First up: generating a ragtime piano piece.

Approaches

The most compelling generated music I've seen thus far comes from Google Brain, namely their Performance RNN and Music Transformer papers. The associated GitHub repositories appear to contain models that have been pre-trained on various corpora (e.g. a piano competition's MIDI recordings). It's also possible to train using a new corpus. The trained models can generate continuations based on a primer or generate unconditioned music "from scratch".

Here are several approaches I'm investigating for generating a ragtime piece:

  1. Condition pre-trained Performance RNN and Music Transformer models with existing ragtime music (either an intro or the first few measures) and generate a continuation
  2. Train a new model on a corpus of ragtime music, and then do unconditioned generation
  3. Train a new model on a ragtime corpus and generate a continuation from a ragtime primer
  4. Train a new model on a ragtime corpus and generate a continuation from an arbitrary primer

I don't have any intuition for how large of a corpus is required to generate a decent model, so it's possible that options 2 - 4 won't be feasible for me (either because finding/generating such a training corpus is too difficult or the compute required to train the model is beyond what my computer can handle).

Using pre-trained models

Without installing anything locally, you can use the Music Transformer notebook to generate music. There are several options:

Unconditional generation

Without providing a primer, I don't think it's possible to indicate what genre of music you'd like to generate. For example, the clip I got sounds like some sort of boogie-woogie folk march. Obviously this isn't the genre that I was looking for (or, really, than anyone was looking for). Rather than continuing on randomly like this, I'll investigate primed generation.

Continuations

The notebook linked above also supports providing a primer, either from a provided list or by uploading a MIDI file directly in the UI.

Cropping MIDI primers

The primer is included in the output, so I assume it should be reasonably short. My original plan was to edit down an existing ragtime MIDI using MuseScore, but MuseScore's output appears to be incompatible with the pretty_midi module that the notebook uses, resulting in the following error:

pretty_midi\pretty_midi.py:97: RuntimeWarning: Tempo, Key or Time signature change events found on non-zero tracks. This is not a valid type 0 or type 1 MIDI file. Tempo, Key or Time Signature may be wrong.

My workaround was to switch to using Audacity to crop my MIDI primer (and this worked without issue).

Example continuations

First, I tried using just the intro bars of some Scott Joplin rags:

Overall, the results are impressive, but also somewhat alien. And definitely not ragtime.
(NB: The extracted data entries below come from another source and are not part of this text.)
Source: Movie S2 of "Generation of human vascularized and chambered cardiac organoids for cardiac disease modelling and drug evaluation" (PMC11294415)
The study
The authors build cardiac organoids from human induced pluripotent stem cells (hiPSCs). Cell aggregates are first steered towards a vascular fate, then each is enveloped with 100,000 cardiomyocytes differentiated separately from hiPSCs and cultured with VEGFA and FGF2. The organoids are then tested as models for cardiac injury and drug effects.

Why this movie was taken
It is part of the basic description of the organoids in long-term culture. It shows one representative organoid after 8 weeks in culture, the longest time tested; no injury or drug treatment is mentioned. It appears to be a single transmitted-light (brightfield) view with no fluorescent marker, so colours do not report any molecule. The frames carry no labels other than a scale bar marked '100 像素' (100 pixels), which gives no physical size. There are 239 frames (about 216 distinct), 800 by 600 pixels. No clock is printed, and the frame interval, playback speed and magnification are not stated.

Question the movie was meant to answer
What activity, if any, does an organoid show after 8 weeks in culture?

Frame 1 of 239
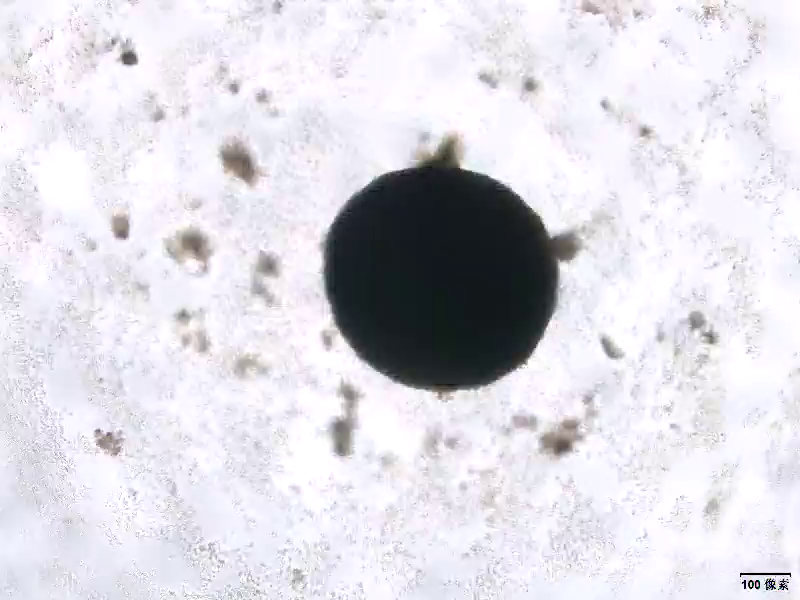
The organoid is a compact ball of human cardiac tissue, built from a vascular-directed core and an envelope of separately made cardiomyocytes, though eight weeks of culture may have remixed those layers. In working cardiomyocytes, a spontaneous action potential opens L-type calcium channels, the entering calcium releases more from the sarcoplasmic reticulum, and myosin pulls on actin until the calcium is pumped away. hiPSC-derived cardiomyocytes are typically immature enough to pace themselves, and gap junctions can spread each impulse so that a whole aggregate shortens together. VEGFA and FGF2 support the endothelial cells, which do not themselves drive a beat. The movie asks whether this excitation and contraction machinery still works at eight weeks.

At this moment the cells hold together as one nearly round body with a smooth, continuous margin, which argues against gross disintegration. The tissue is too thick and dense to pass light, so its layers, any vessels and any dying core are hidden; opacity alone does not mean necrosis. Small tufts cling to the surface and loose clumps lie around it, probably shed cells and debris. A single frame cannot show whether the organoid is contracted, relaxed or quiescent; rhythmic movement of the margin and attached tufts would reveal beating.

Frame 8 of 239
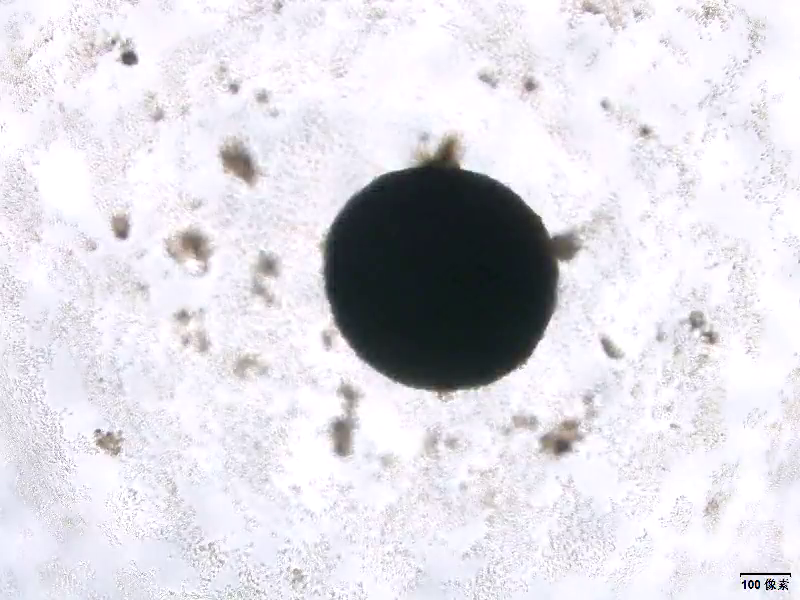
The organoid stays mechanically still over these frames: its margin keeps the same outline and the attached tufts hold their positions against the loose clumps nearby, so no contraction large enough to move the surface has occurred. The slightly crisper surroundings come from the video's compression settling, not from the tissue.

This stillness does not yet mean that the cardiomyocytes are silent. If the movie was recorded near ordinary video rate, which is not stated, the interval lasts only a fraction of a second and could fit within the rest between beats. In other hiPSC-derived cardiac tissues, cells commonly beat about once every second or two; between beats, calcium is low and pacemaker currents slowly bring the membrane back to threshold. A beat too weak to deform this thick ball, or a quiescent tissue, would look the same here.

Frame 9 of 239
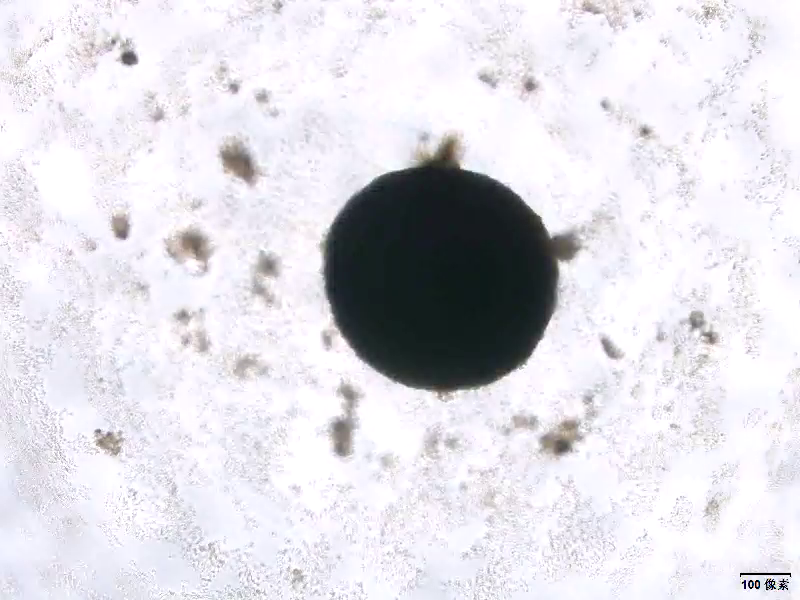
The organoid remains mechanically at rest: from one frame to the next its margin and the attached tufts hold the same position relative to the loose clumps beside them, so the tissue has neither shortened nor relaxed measurably. The slight softening of the surrounding texture is recompression, not movement of cells or medium.

A single frame step adds little evidence. It is still compatible with cardiomyocytes resting between beats, with contraction too weak or too local to move the surface, or with a quiescent tissue. A coordinated beat, if one comes, should shift the margin and tufts together and then return them as calcium is cleared and the cells relax.

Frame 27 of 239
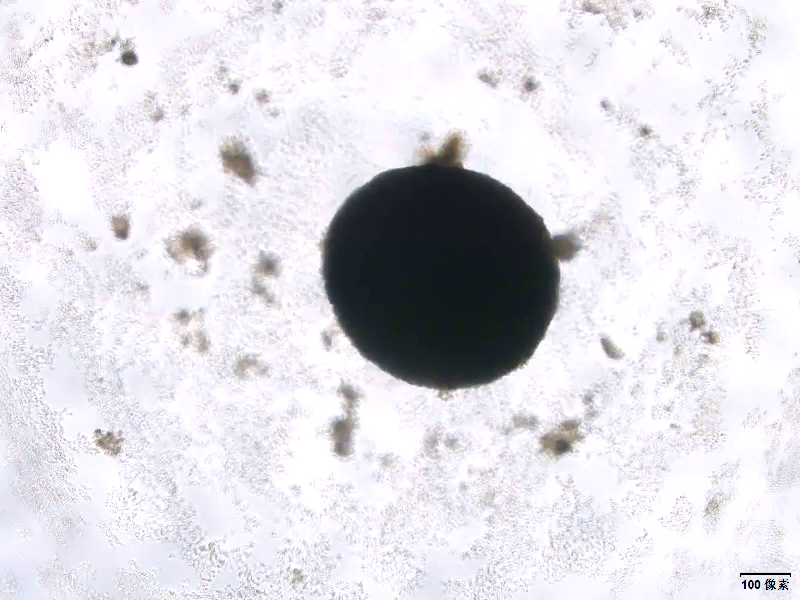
The organoid probably begins to contract at the end of this interval. Its outline holds through most of these frames, then changes abruptly in the last few: the flank facing the paired loose clumps flattens, the side below the lateral tuft bulges slightly, and the tuft on top shifts a little with the surface. The loose clumps stay put, so stage movement or flow is a poor explanation.

Tissue volume hardly changes during a beat, so shortening along one axis should push the surface out elsewhere. This uneven deformation therefore suggests that many cardiomyocytes are pulling together, but not equally in every direction. Calcium release and cross-bridge cycling would produce such a sudden onset, whereas growth or slow remodelling would not. The preceding stillness now looks more like rest between beats than lasting quiescence. The shift is small, and recovery and repetition have not yet been seen, so rhythm remains unproven.

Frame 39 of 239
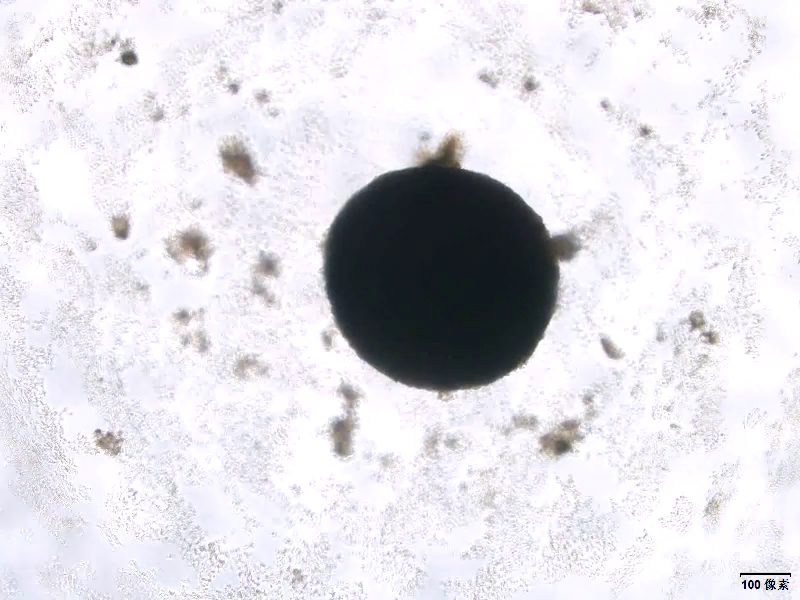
The organoid completes its contraction and then relaxes, turning the sudden deformation into a nearly full beat. The flank facing the paired clumps keeps flattening to about frame 29, by about 2 percent of the body's width, and the tissue holds that shape to about frame 32. The shoulder opposite that flank then recoils first. The side below the lateral tuft briefly bulges further, to its greatest extent near frame 35, before it draws back as the flank fills out. By frame 39 the flank has regained about four-fifths of its resting position. The loose clumps have stayed in place, which strengthens the case for a beat over drift or slow remodelling. The lateral tuft also hardly moves, so it is probably not firmly attached.

Underneath, the cardiomyocytes are probably pumping calcium back into the sarcoplasmic reticulum through SERCA and expelling some by sodium–calcium exchange. As calcium leaves troponin, cross-bridges detach, and stretched titin and matrix can help restore shape. The surface does not simply retrace its path, which suggests that regions let go at different times or that the body rocks. The return is more gradual than the onset; calcium handling could set that pace, though this movie cannot show it. A second cycle is needed for rhythm.

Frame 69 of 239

Next, I tried supplying the beginning of a few sections of Joplin rags:

Accompaniment

Out of curiosity, I also tried generating an accompaniment (based on a monophonic melody that consists of the highest non-overlapping notes in the cropped MIDIs from the last section):

Reflecting on pre-trained models

Unsurprisingly, the generic pre-trained models I used, while undoubtedly impressive, seem best suited for exploration and amusement, rather than producing something focused on a particular genre.

I suspect that the best path forward for this experiment is to train a new ragtime-focused model on a corpus of typical ragtime MIDIs. As noted earlier, it's possible I won't be able to find either a large enough corpus or enough compute power to produce a reasonable model, but if I do succeed, I think the results will be more consistently rag-like.